A Huge Data Breach Fine Against British Airways Is a Warning to Global Execs

July 8, 2019, 2:06 PM UTC

Ever since sweeping new data privacy rules took effect in Europe last year, business leaders and privacy advocates alike having been watching and waiting to see which unfortunate business would be the first hit with the massively enhanced fines—up to 4% of global revenues—the law now allows.

Well, on Monday, we all got the answer: Britain’s top data cop proposed fining British Airways 183 million pounds for losing about 500,000 customers’ data during a breach in August. The fine is equivalent to 1.5% of BA’s worldwide revenue in 2017, or about 4 pounds for every passenger the airline is expected to fly this year.

If the same breach had occurred before May 2018, when the old law was still in effect, the maximum fine the British data regulator could have handed out was just 500,000 pounds.

‘Surprised and disappointed’

The U.K. Information Commissioner’s office said its investigation had revealed that “a variety of information was compromised by poor security arrangements at the company, including log in, payment card, and travel booking details as well name and address information.”

Alex Cruz, BA’s chairman and CEO, said in a statement that he was “surprised and disappointed” by the proposed penalty and the airline had “responded quickly to the criminal act to steal customers’ data.” He noted BA had so far found no evidence the compromised accounts had been linked to fraudulent activity. Meanwhile, Willie Walsh, CEO of IAG, the airline’s parent company, said the company would appeal the fine.

The ICO said BA will be able to present additional material to regulators before the penalty is finalized and the company can challenge the decision in court too. The amount BA ultimately winds up paying may be less.

Message received

But Elizabeth Denham, the Britain’s data privacy regulator, made it clear in a statement that she was trying to send a message with the massive proposed charge. “The law is clear—when you are entrusted with personal data you must look after it,” she said. “Those that don’t will face scrutiny from my office to check they have taken appropriate steps to protect fundamental privacy rights.”

There will no doubt be plenty of CEOs, CFOs and general counsels around the world taking a big gulp. For one thing, the new European law, the General Data Protection Regulation, applies not to just businesses based in the European Union—it covers any business that holds the data of EU citizens, including any customers or employees. That means most of the world’s largest companies—and many not-so-big firms—must abide by it.

Hitting home

Many executives and legal advisors have also assumed EU lawmakers gave the privacy law such draconian potential penalties largely to serve as a deterrent to the giant American technology companies for whom the old maximum penalties were clearly insufficient.

For instance, the ICO could only fine Facebook 500,000 pounds—a penalty it handed down in October—for the social network’s role in the Cambridge Analytica scandal because those violations took place before GDPR came into effect.

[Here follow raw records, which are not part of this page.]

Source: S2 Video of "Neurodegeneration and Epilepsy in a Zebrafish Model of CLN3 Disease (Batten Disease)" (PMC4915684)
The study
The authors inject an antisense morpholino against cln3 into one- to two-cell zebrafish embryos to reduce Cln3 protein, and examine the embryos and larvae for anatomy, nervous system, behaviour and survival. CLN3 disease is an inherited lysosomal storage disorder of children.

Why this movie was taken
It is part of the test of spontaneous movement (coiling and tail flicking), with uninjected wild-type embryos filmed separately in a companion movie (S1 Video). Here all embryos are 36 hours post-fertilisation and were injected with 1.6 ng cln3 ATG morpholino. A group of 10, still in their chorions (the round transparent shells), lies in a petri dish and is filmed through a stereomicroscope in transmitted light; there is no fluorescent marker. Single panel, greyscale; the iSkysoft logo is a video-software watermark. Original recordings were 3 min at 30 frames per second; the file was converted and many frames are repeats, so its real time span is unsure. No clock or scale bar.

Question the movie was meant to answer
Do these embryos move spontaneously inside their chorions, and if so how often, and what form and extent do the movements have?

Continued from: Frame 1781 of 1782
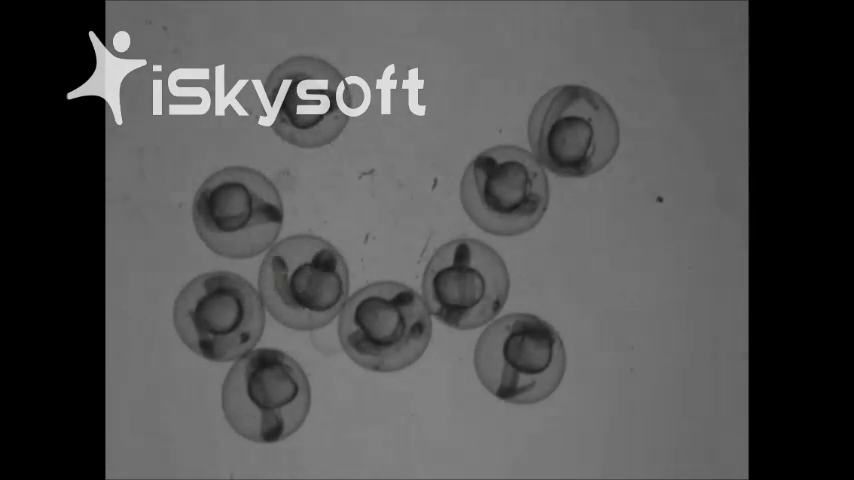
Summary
In zebrafish embryos, spinal motor neurons drive the axial muscle that bends the trunk; in other work, spontaneous coiling needs no brain input. Cln3 is a lysosomal and endosomal membrane protein, targeted here by a translation-blocking morpholino. I give frame numbers because repeated frames make real time unsure.

At frame 1 the ten morphants lay curled around their yolks. One had clearly contracted by frame 73, three by 213, the central embryo by 353, two more by 581, the lower-right embryo by 1005 and the uppermost left-hand embryo by 1449. A contraction typically drew the tail in against the yolk within a few frames and let it out over some 15 to 40; longer bouts added sweeps along the shell and whole-body turning. Every active embryo moved again after its first bout, some after very long rests. Four embryos moved in overlapping bouts at 1649–1709, and activity continued to 1781. Two left-hand embryos never clearly moved. The circuit and muscle thus remained excitable in most embryos, though the film does not show how much Cln3 remained.

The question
Yes, these embryos move inside their chorions: eight of ten clearly did. Frames 1 and 413 show the central embryo's changed posture; 1037 shows the lower-right embryo withdrawn, and 1449 the uppermost left-hand one refolded. Form and extent are fairly clear: movements range from a single tail draw-in and return to multi-bend bouts that turn the trunk and displace the yolk, sometimes with shell travel. Left-right alternation is unresolved.

Frequency can be given per film, not per minute. Counting movements separated by more than about 30 frames as separate bouts, the morphants made about 32: two to six in each active embryo, the top-right one being active longest. The wild-type film, of nearly equal frame count, shows five bouts in three of ten embryos, each also vigorous. If the two files share a time base, this morphant group moved about six times as often. One dish of each, and an uninjected rather than control-injected comparison, cannot assign the difference to Cln3 loss.

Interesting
1. The morphants moved more than the wild types, and two still siblings (compare frames 1 and 1781) are unremarkable when seven wild types were also still. Spinal circuits might be more excitable with less Cln3. Alternatively the embryos could be delayed: in other work coiling is most frequent near 20 hours and subsides from about 27 (PMC8492062), so younger embryos would move more. Injection or off-target effects are a third possibility; a later study using other cln3 morpholinos and mutants found no obvious developmental defects (PMC10776888). The difference between films is well supported, its cause is not. Control-injected siblings, staging by anatomy, mutants and motor nerve recordings would separate these.

2. Bouts overlapped in four embryos at 1649–1709, two of them in touching shells. When each embryo's bout times are shifted at random, overlaps this large are common, so chance is enough to explain them. Still siblings in contact also argue that touch alone is insufficient. Confidence in coupling is low; embryos filmed in separate wells would test it.

3. The tail snaps in and slides out slowly, usually to rest folded against the shell wall with a dark patch at the bend, and that posture can persist for hundreds of frames. The shell may set this resting fold, or muscle relaxation may be slow. I favour the first for the long holds; the second could still contribute to the slow return. Dechorionated wild types and morphants, filmed at high speed with muscle recordings, would distinguish them.

That case involved Facebook illegally allowing a researcher to access more than 87 million customers’ information over a period of years— and then failing to publicly disclose what had happened even after it became aware of the violation. More recently, Italian regulators gave the company a $1.1 million fine for the same case. Taken together, those two fines are equivalent to what Facebook earned every 12 minutes last year.

The BA fine, however, shows that European regulators are quite willing to use their powerful new weapons against domestic firms too. What’s more, many executives may have complacently believed they would only face the law’s eye-watering maximum penalties for exceptionally egregious violations.

The significance of the ICO penalty “should not be underestimated,” Eduardo Ustaran, a lawyer specializing in privacy and cybersecurity issues at the firm Hogan Lovells, said. “It already sets a very high bar in terms of the regulator’s expectations of what amounts to appropriate security.”

In BA’s case, the airline did lose a fairly large number of records—although 500,000 people is less than 2% of the airline’s annual passenger total. The company reported the breach itself in September, almost as soon as it became aware of the problem, and it took immediate action to mitigate the damage. BA may have been hurt, however, by its failure to quickly get a handle on the true size of the breach: after initially saying 380,000 customers had been affected, it revised that figure upwards by an additional 180,000 accounts the following month.

With the large fine, Europe’s regulators are clearly throwing down a gauntlet to major corporations: the era of “routine” data breaches is over. Any sizable personal data loss won’t just inconvenience your customers—it will pick your shareholders’ pockets too.